__Provided material__
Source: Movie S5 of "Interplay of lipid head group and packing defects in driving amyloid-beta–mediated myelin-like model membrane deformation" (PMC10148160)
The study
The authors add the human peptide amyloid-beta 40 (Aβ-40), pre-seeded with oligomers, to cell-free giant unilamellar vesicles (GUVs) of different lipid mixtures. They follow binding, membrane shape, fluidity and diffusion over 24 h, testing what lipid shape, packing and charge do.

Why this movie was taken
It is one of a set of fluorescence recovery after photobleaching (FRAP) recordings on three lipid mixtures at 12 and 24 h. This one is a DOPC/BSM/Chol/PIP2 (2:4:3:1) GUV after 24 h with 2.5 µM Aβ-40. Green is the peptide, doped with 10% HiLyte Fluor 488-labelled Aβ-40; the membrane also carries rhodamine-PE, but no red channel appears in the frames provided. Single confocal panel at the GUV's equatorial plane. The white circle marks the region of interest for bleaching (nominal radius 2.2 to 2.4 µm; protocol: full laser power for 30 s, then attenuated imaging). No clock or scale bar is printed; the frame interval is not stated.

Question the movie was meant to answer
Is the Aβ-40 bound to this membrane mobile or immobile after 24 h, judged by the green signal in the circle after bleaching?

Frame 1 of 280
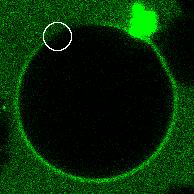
The system is a cell-free vesicle, a single lipid bilayer of DOPC, brain sphingomyelin, cholesterol and PIP2. It is one of the study's three mixtures, distinguished by PIP2, which adds a large, strongly anionic headgroup. After 24 h with Aβ-40, labelled peptide coats the bilayer as a thin rim, while free peptide remains in the surrounding solution. The lumen stays dark, so the membrane still keeps out most of the peptide, with no sign of gross leakage. A very bright mass sits on the membrane, probably a peptide aggregate or a peptide-lipid cluster. The dark areas outside are probably neighbouring vesicles that also exclude peptide.

FRAP asks whether bound peptide moves. If it diffuses along the bilayer or exchanges with solution, unbleached molecules should refill the circle; if it is locked into an assembly, the gap should persist. The rim is already missing within the circle and just beyond it toward the top, then weakly present nearer the mass, although solution peptide beside the gap still gives signal. This suggests the bleach has already happened. The coat also fades gradually on both sides of the circle, perhaps through stray bleaching or peptide movement during the 30 s exposure, but without a pre-bleach frame, initially sparse binding there cannot be excluded.

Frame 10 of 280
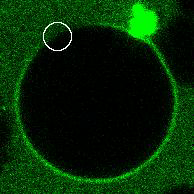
The peptide coat has not visibly refilled by the second image of the series, so any return of bound Aβ-40 is not that fast. The membrane in the circle and the arc beyond it toward the top is still missing its coat, and the edges of the remaining coat have not clearly crept inward, as they would if labelled peptide diffused rapidly along the bilayer. Solution just outside this bare stretch still carries fluorescent peptide, yet no new rim has formed, so fast exchange of bleached for unbleached molecules is not restoring it either. Each image is held for about ten movie frames, so this is only one step of the recording, and slow recovery remains fully possible.

The rest of the rim keeps its coat, so overall fading does not explain the gap. The lumen stays dark, so the bilayer still excludes peptide, and the bright mass remains attached. The slight change in the vesicle's outline is probably drift or thermal undulation rather than remodelling by the peptide.

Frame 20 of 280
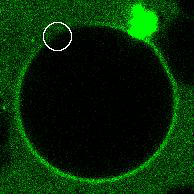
The bound Aβ-40 still shows no clear recovery. The membrane inside the circle has no distinct peptide rim, only the edge between labelled solution and dark lumen. The coat on the left flank may reach slightly closer to the circle, but it is too faint to separate from noise or vesicle movement, so lateral diffusion from that side is possible but not shown. Peptide in the adjacent solution has not visibly rebuilt the coat either.

The bilayer shifts slightly, and the stretch below the attached mass looks a little more curved, probably through drift or thermal flexing. The coat is carried with it unchanged; lipid mobility itself is not reported here. With only three separate images so far, slow or immobile peptide is the leading reading but a provisional one.

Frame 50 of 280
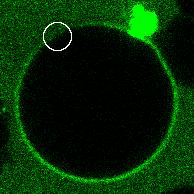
The bound Aβ-40 has still not recovered clearly. At the bleached membrane, signal falls straight from labelled solution to dark lumen with no distinct rim between them, while the opposite side keeps a continuous coat. The peptide therefore neither spreads in quickly from the neighbouring coat nor exchanges quickly with solution, which strengthens the case for a slow or immobile assembly. Multivalent contacts between peptides, or electrostatic binding to PIP2, could hold it there, though this movie cannot separate them.

The thin coat over the top of the vesicle appears to reach slightly closer to the circle, but the flank on the other side looks no fuller and perhaps fainter. That is not the inward filling expected from both sides, so noise or slight vesicle movement is more likely at this stage. The mass persists and the lumen remains dark, so the bilayer still excludes peptide.

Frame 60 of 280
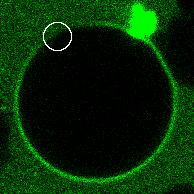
The bound Aβ-40 still has not recovered: inside the circle, signal passes from labelled solution to dark lumen with no peptide rim between them. The faint forward reach of the coat over the top, noted at frame 50, has not held. That coat now fades out farther from the circle, while the opposite flank looks slightly fuller. Peptide diffusing into the gap should make both edges advance and stay advanced, so this back-and-forth fits noise or small vesicle movements better than lateral spreading.

Away from the bleached site, the coat stays continuous and similarly bright, including along the lower flank, where the membrane shifts only slightly. The unbleached peptide there is therefore a largely preserved reservoir that is not visibly feeding the gap. This again favours slow or immobile peptide, although very slow exchange remains possible without a known time scale.

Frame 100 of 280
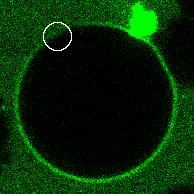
Most of the bound Aβ-40 still fails to return to the bleached membrane, while the coat around the far side and lower flank stays continuous and similarly bright. At the circle, the boundary between labelled solution and dark lumen looks somewhat sharper than at frame 60, with a faint streak along the expected membrane line now. This could be a small mobile fraction, or peptide newly bound from solution, but it barely rises above the solution signal. A sharper edge could also come from the vesicle shifting slightly in the focal plane.

The coat over the top again reaches closer to the circle, but the opposite flank shows no matching advance, so lateral spreading is still not established. The bilayer beside the attached mass changes curvature slightly, probably by drift or flexing, and the lumen stays dark. The balance still favours a largely immobile coat, with slight, slow recovery now possible; it would need to persist and strengthen in later frames.

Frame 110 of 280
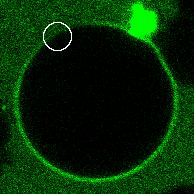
The bound Aβ-40 still forms no distinct rim in the circle, and the faint streak seen along the membrane line at frame 100 has not strengthened. Yet the boundary has not fallen back to its state just after the bleach: then signal at the membrane line was lower than in the solution, and now it is about equal to it. A little labelled peptide may therefore have returned, although the change from one image to the next is no larger than the graininess. The coat over the top is fainter toward the circle and the left flank at most slightly fuller, so no advancing edge shows where such peptide would come from.

The lower right flank shifts slightly inward, yet the coat there stays continuous and similarly bright. The peptide is carried along as the vesicle drifts or flexes. Most of the coat is therefore stably bound, with a small, slowly exchanging fraction possible.

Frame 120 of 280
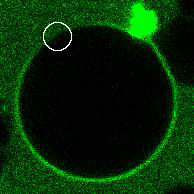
The bound Aβ-40 shows no further gain over this interval. At the bleached membrane, labelled solution grades into the dark lumen without a peptide rim, and the boundary looks as weak as in the first images. One weak image after several slightly stronger ones does not settle whether the faint signal around frame 100 was returning peptide or graininess; if it was peptide, it was very little. The coat over the top is more distinct beside the attached mass but still fades out before the circle, and the left flank has not advanced to match.

The right flank moves only marginally and its coat stays continuous. Unbleached peptide therefore remains available on the membrane and in solution, yet neither source refills the gap quickly. The peptide is probably held in a slowly exchanging assembly, although the unknown frame interval prevents giving a rate.

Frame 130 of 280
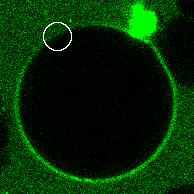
The bound Aβ-40 still forms no distinct rim inside the circle, but the bare arc just beyond it toward the top has begun to carry some signal above the solution. The coat on the left flank fades out slightly farther from the circle than at frame 120, so peptide is not advancing from that side. A one-sided gain could be peptide creeping in from the coat near the mass, binding from solution, or a small tilt of the upper membrane; it needs to persist to count as recovery.

The stretch of membrane below the attached mass shifts slightly, probably by thermal flexing or drift, while its coat stays continuous. That stretch borders a dark region with little solution peptide, yet remains clearly labelled, so its signal comes from peptide held on the bilayer rather than from the surrounding solution. This fits stable binding, but does not by itself show immobility; the persistent gap carries that argument.

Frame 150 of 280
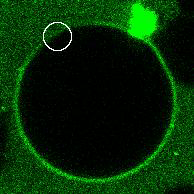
The bound Aβ-40 has probably begun a weak, slow return: signal along the membrane line in the circle now slightly exceeds that of the solution, where just after the bleach it was lower. The arc beyond the circle toward the top keeps the gain it showed at frame 130, and the left-flank coat is clearer toward the circle, with a faint rim running almost up to its edge. The unbleached lower coat has not brightened in parallel, so a general change in brightness does not explain it. A small tilt of the upper membrane could still contribute. The gain remains far below the coat elsewhere, so most of the bound peptide has not been replaced.

The peptide could arrive along the bilayer or by exchange with solution; no sharp edge moves inward to tell them apart. A small bright speck has appeared in solution off the lower right flank, probably a peptide aggregate drifting through the focal plane. It is not on the membrane, so it says nothing about exchange with the coat.

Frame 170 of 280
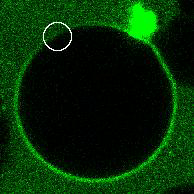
The bound Aβ-40 adds little over this interval, but the weak return seen at frame 150 is not fully lost. Inside the circle the boundary is softer again, and its signal is only marginally above the solution, still more than just after the bleach. The arc beyond it toward the top stays weakly labelled. The left-flank coat, which ran almost up to the circle at frame 150, now fades out somewhat earlier, so its apparent advance was probably focus or noise. Slow, partial replacement remains the best reading, with single images too grainy to follow it step by step.

The speck off the lower right flank disappeared for one image, and a dimmer one now lies slightly nearer the membrane without touching it. It may be the same aggregate passing through the focal plane or another. Particles in solution thus move within this interval while the coat changes little. The membrane below the mass keeps its coat.

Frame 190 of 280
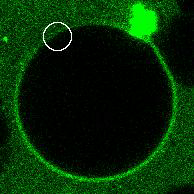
The bound Aβ-40 continues its weak return without building a distinct rim. Faint streaks follow the membrane line in the circle and again sit slightly above the solution, as at frame 150. The left-flank coat is broader and more diffuse toward the circle, as is the coat over the top, so the upper membrane has probably tilted or undulated relative to the focal plane. That makes any single image a poor guide, but the signal at the bleached membrane has stayed above its early level since about frame 140, which tilting back and forth would not easily produce.

Two bright specks, probably peptide aggregates, appear in solution in this interval, one briefly beside the lower left flank and then one beyond the upper left. Neither touches the membrane, so they are not evidence of new binding. The coat elsewhere is unchanged, and most of the bleached peptide has still not been replaced.

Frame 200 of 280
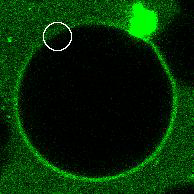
The bound Aβ-40 remains only weakly present on the bleached membrane. The streaks seen at frame 190 have softened, but signal at the membrane line in the circle still slightly exceeds the solution, and the arc beyond it toward the top now carries more than at frame 190. A little labelled peptide has therefore probably stayed there. The left-flank coat, broad and diffuse at frame 190, is narrower and crisper but still fades out before the circle. That resharpening in place points to tilt or undulation of the upper membrane on that side, not to spreading peptide.

The peptide speck beyond the upper left flank, probably an aggregate, has moved slightly toward the vesicle and looks dimmer, but remains in solution. A second small speck lies close outside the left flank without clear contact. The gap persists, so the coat as a whole exchanges slowly, with only a small part replaced so far.

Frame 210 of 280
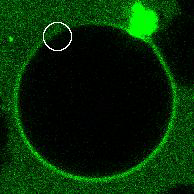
The bound Aβ-40 keeps its faint signal in the circle but still builds no distinct rim. The boundary between labelled solution and dark lumen is somewhat sharper there, slightly above the solution, much as at frame 200. The left-flank coat is crisper and brighter and can be followed almost to the circle, while the arc beyond the circle toward the top looks weaker. Peptide spreading in from both sides would not raise one side and lower the other, so the upper membrane has probably tilted or shifted slightly in the focal plane. The slow gain in the circle, judged over many images, does not rest on this one.

The peptide speck beyond the upper left flank has drifted slightly closer to the vesicle but has not bound. The lumen stays dark and the far coat intact, so the bilayer still excludes peptide and most of its coat exchanges slowly.

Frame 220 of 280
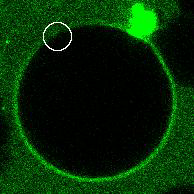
The bound Aβ-40 still leaves the bleached membrane mostly bare. The left-flank coat is again broader and fainter as it nears the circle, so its sharpening at frame 210 was probably the bilayer tilting or undulating through the focal plane. Inside the circle, the signal at the membrane line is weak in this image, though not as low as just after the bleach. The arc beyond it toward the top has regained diffuse signal. A low, blurred gain without a moving front fits slow exchange with solution as well as slow spreading along the bilayer; the two cannot be separated here.

The peptide speck beyond the upper left flank has moved back away from the vesicle and dimmed, so its earlier approach was probably random drift, not attraction to the membrane. The coat elsewhere stays continuous, leaving unbleached peptide available, and most of the gap still persists.

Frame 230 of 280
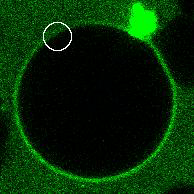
The bound Aβ-40 shows its weak return more clearly. The left-flank coat is narrower and crisper and can be followed almost to the circle's edge, the step inside the circle has sharpened with signal slightly above the solution, and the arc beyond it toward the top is also more strongly labelled, though diffuse. The gain is now on the bleached membrane itself and not on one flank only, which favours some replacement of bleached peptide over tilt alone. It remains well below the coat elsewhere, so most of the bound peptide is slow or immobile on this time scale.

The peptide speck beyond the upper left flank is no longer visible, probably because it drifted out of focus. The stretch below the attached mass keeps its coat. Unbleached peptide is therefore available both on the membrane and in solution, and the movie cannot say which supplies the gain.

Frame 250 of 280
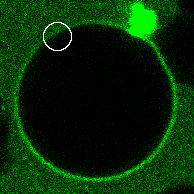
The bound Aβ-40 keeps a faint, partial signal on the bleached membrane, though the crisp left-flank coat noted at frame 230 has blurred again toward the circle. The boundary in the circle is softer than at frame 230, but signal there stays slightly above the solution and above its early level; the arc beyond it toward the top is also easier to follow. Blur that comes and goes fits the bilayer tilting or undulating through the focal plane, while the slow rise underneath it fits gradual replacement of a small part of the bleached peptide.

The membrane just below the attached mass bows slightly outward and the lower left flank shifts marginally, both with their coats intact. A small peptide particle, probably an aggregate, passed just below the vesicle and was gone by this frame without visible binding. Unbleached coat remains plentiful nearby, so its failure to fill the gap still marks most of the peptide as slow or immobile.

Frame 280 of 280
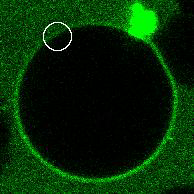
The bound Aβ-40 ends the recording with a slow, partial return rather than none. Just after the bleach, signal at the membrane line in the circle was lower than in the solution; over the last images it is slightly higher, with the largest gain in the arc just beyond the circle toward the top. The return in the circle is roughly a quarter to a third of the way to the coat elsewhere. That coat has not brightened in parallel, and the left-flank edge has not advanced, so no front of peptide spreads in from that side. The faint streaks in this last image are weak because single images are grainy. Slight vesicle drift or tilt could contribute, but would not readily lift the gap alone.

A small peptide spot now touches the outside of the lower right coat. It is probably an aggregate from solution, but with only this last image, docking cannot be told from passing contact.

Most bound peptide is therefore best read as immobile or very slowly exchanging, probably held by peptide–peptide contacts, binding to PIP2, or both, with a smaller fraction that is replaced. Without a pre-bleach image or time scale, neither the final mobile fraction nor a rate can be given.

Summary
A single DOPC/BSM/Chol/PIP2 bilayer, 24 h after Aβ-40 addition, carries a thin, nearly continuous peptide coat and a very bright attached mass, probably aggregated peptide or a peptide-lipid cluster. Labelled peptide remains in solution, but the lumen stays dark. FRAP tests whether unbleached peptide can replace bleached peptide by moving along the bilayer or binding from solution. At frame 1 the coat is missing in the circle and fades gradually on both sides, while solution peptide beside it still fluoresces. Through frame 60 no rim returns. From about frame 100 the deficit at the membrane line shrinks, and from about frame 140 the signal there stays slightly above the solution. By the last images a faint rim lies along the gap, strongest just beyond the circle toward the top, while the coat elsewhere keeps its brightness. The left coat edge sharpens and blurs without lasting progress, probably through focus or membrane movement. Particles come and go in solution, as at frames 150 and 190–220, and at frame 280 a small peptide spot touches the lower right coat. The 280 frames hold only 29 different images, and real times are unknown.

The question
The movie answers partly: after 24 h most bound Aβ-40 is immobile or very slowly exchanging, but recovery is not zero. In the circle, averaged over the last images, the signal has come back about a quarter to a third of the way to the coat elsewhere. Frames 1 and 60 show the bare stage; frames 150, 230 and 280 belong to the weakly refilled one, though a single image is too grainy to show it well. The unchanged lower coat argues against a general brightness change; slight tilt of the upper membrane could still contribute. The sister movie of the same lipid mixture at 12 h gives a useful contrast: there the bleached rim becomes comparable to its neighbours by about frame 120. This fits peptide becoming less mobile between 12 and 24 h, but each is one vesicle, with no stated time scale. The recovery has not clearly levelled off, so the mobile fraction is not fixed by this movie.

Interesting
First, the gap gains signal over its whole width, most toward the top, while the left coat edge stays put. Binding from solution could fill the gap everywhere, and spreading from the coat near the mass could explain the extra gain there. Confidence is moderate in the pattern, low in the route. Bleaching spots of different sizes, bleaching a whole vesicle, or washing out free peptide would separate exchange from lateral diffusion.

Second, the slow majority may be oligomers embedded in the bilayer, with a smaller exchanging pool of monomers. In other work with Aβ42 and liposomes, oligomers and protofibrils carpeted and inserted into the outer leaflet while monomers had little impact (PMC8153238). Applying this to Aβ-40 on PIP2 membranes is a guess. Single-molecule tracking, and FRAP with rhodamine-PE to test whether the lipids themselves still move, would check it.

Third, the lumen stays dark despite a dense coat, so the peptide makes no large, lasting leak visible here. Confidence is high for bulk peptide entry, but small ion-permeable pores would be missed. Dye-entry assays using graded dextrans, calcein or an ion indicator would test for them.

__Exercise objective__
Print the lines of the material, exactly and only, from the line that contains "Interesting" down to and including the final line.

__Problem solution__
Interesting
First, the gap gains signal over its whole width, most toward the top, while the left coat edge stays put. Binding from solution could fill the gap everywhere, and spreading from the coat near the mass could explain the extra gain there. Confidence is moderate in the pattern, low in the route. Bleaching spots of different sizes, bleaching a whole vesicle, or washing out free peptide would separate exchange from lateral diffusion.

Second, the slow majority may be oligomers embedded in the bilayer, with a smaller exchanging pool of monomers. In other work with Aβ42 and liposomes, oligomers and protofibrils carpeted and inserted into the outer leaflet while monomers had little impact (PMC8153238). Applying this to Aβ-40 on PIP2 membranes is a guess. Single-molecule tracking, and FRAP with rhodamine-PE to test whether the lipids themselves still move, would check it.

Third, the lumen stays dark despite a dense coat, so the peptide makes no large, lasting leak visible here. Confidence is high for bulk peptide entry, but small ion-permeable pores would be missed. Dye-entry assays using graded dextrans, calcein or an ion indicator would test for them.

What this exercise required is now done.